ただちに上がった5機のヴォンヴィクス戦闘機だが、そこへ爆撃を終えた暴風が突っ込んできた。
暴風の原型であるF4Uコルセアは、戦闘機である。爆弾を積み、対地・対艦攻撃も可能な戦闘爆撃機だが、本職は敵戦闘機を落とすことにある。
プラット&ホイットニー、ダブルワスプ2000馬力エンジンが唸る。加速も凄まじく伸びてくる暴風は、一挙にヴォンヴィクスの懐に飛び込んだ。両翼の12.7ミリ機関銃が弾幕を形成、計六丁の猛撃を浴びて火を噴く異世界帝国戦闘機。
迎撃機が上がったのも束の間、イルバ飛行場では、次の迎撃機を上げるためにパイロットたちがそれぞれの機体へ走る。

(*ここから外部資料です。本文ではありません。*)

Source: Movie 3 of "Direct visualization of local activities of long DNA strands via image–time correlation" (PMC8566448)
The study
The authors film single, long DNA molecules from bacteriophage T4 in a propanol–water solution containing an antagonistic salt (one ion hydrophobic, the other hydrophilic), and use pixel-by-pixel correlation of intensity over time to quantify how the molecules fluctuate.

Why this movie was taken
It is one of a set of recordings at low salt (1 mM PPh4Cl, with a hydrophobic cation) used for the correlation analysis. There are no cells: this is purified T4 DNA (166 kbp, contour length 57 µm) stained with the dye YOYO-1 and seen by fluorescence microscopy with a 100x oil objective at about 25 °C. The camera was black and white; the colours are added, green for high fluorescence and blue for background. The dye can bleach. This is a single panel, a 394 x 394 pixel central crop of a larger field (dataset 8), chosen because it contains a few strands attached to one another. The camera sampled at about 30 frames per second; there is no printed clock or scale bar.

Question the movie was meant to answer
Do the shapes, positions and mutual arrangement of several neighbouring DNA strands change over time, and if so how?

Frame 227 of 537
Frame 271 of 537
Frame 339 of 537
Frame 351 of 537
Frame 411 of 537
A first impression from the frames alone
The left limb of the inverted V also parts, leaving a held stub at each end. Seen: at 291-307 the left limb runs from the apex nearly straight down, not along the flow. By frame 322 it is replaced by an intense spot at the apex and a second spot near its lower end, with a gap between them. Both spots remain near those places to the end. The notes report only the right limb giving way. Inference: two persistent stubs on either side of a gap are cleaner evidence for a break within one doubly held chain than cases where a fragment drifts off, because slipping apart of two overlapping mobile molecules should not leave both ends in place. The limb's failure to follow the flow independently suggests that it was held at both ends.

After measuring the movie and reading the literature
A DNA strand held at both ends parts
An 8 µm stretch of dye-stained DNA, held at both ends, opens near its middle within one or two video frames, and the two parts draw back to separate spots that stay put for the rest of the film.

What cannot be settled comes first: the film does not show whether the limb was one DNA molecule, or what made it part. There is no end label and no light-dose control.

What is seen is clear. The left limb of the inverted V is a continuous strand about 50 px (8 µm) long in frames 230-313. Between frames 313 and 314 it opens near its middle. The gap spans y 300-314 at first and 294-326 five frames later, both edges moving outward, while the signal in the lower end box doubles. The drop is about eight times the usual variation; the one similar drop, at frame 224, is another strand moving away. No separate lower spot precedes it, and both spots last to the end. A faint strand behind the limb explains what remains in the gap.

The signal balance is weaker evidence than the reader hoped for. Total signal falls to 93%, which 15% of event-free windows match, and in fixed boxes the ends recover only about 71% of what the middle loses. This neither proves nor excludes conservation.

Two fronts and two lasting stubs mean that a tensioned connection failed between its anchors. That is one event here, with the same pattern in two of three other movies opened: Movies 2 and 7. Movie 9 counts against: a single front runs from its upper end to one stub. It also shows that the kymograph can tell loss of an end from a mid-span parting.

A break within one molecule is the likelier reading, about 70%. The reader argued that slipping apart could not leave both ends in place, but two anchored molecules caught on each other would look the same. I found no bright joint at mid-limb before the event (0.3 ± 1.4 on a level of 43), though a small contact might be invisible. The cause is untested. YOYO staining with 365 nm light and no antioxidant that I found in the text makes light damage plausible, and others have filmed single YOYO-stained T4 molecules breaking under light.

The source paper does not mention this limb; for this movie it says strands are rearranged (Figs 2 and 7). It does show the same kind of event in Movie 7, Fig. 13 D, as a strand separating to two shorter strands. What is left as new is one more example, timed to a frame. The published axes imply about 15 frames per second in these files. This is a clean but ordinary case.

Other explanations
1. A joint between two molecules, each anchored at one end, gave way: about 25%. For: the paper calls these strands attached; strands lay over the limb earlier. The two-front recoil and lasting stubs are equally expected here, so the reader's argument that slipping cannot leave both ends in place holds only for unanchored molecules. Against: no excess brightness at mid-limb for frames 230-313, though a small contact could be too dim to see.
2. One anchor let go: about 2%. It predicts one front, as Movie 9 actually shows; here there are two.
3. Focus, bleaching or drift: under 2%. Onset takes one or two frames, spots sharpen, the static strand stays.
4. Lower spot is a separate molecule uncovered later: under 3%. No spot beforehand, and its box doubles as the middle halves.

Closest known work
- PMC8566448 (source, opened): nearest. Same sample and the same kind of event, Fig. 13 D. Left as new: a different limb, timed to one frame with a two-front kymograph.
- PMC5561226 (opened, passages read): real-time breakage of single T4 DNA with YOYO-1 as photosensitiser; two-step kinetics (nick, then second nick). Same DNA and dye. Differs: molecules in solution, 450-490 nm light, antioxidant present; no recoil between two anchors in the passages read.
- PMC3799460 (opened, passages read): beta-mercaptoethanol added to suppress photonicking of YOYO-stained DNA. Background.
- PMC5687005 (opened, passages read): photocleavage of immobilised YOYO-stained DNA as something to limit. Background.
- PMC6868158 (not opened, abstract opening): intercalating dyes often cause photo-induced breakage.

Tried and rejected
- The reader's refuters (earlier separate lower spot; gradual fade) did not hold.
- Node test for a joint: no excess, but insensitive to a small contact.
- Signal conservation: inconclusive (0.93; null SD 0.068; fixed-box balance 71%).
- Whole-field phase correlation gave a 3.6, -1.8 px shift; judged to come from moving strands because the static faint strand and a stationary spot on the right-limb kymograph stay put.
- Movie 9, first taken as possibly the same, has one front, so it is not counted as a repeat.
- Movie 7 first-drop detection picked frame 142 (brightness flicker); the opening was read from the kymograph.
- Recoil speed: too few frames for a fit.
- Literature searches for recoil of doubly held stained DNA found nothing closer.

最初の警報を聞き、慌ててパイロットスーツをまとった異世界人たちだったが、駐機されている機体へと辿り着く前に、新たな日本機が飛行場に差し掛かった。
九六式陸上攻撃機。一式陸上攻撃機の前に採用されていた中型攻撃機である。
完成当時は、九六式艦上戦闘機と並び、日本の航空技術が世界に追いついたと自負された機体であったが、すでに旧式なのは事実。
より新型の一式陸攻が主力となるにつれ、輸送機仕様に改造されたり、練習航空隊の機として活用や、対潜警戒機などの後方任務などに活用されていた。
が、日本海軍の搭乗員不足の都合から、陸上攻撃機系統の縮小傾向が重なり、練習航空隊用の九六式陸攻も、別任務への割り当てがなされることになった。
そこに目をつけたのが、新設された第三航空艦隊である。T計画支援航空艦隊として、戦力を欲していた三航艦は、この割り当てが決まるまでの隙間をついて、30機前後の九六式陸攻の調達に成功。魔技研と武本重工の協力のもと、近代化と改造を施した。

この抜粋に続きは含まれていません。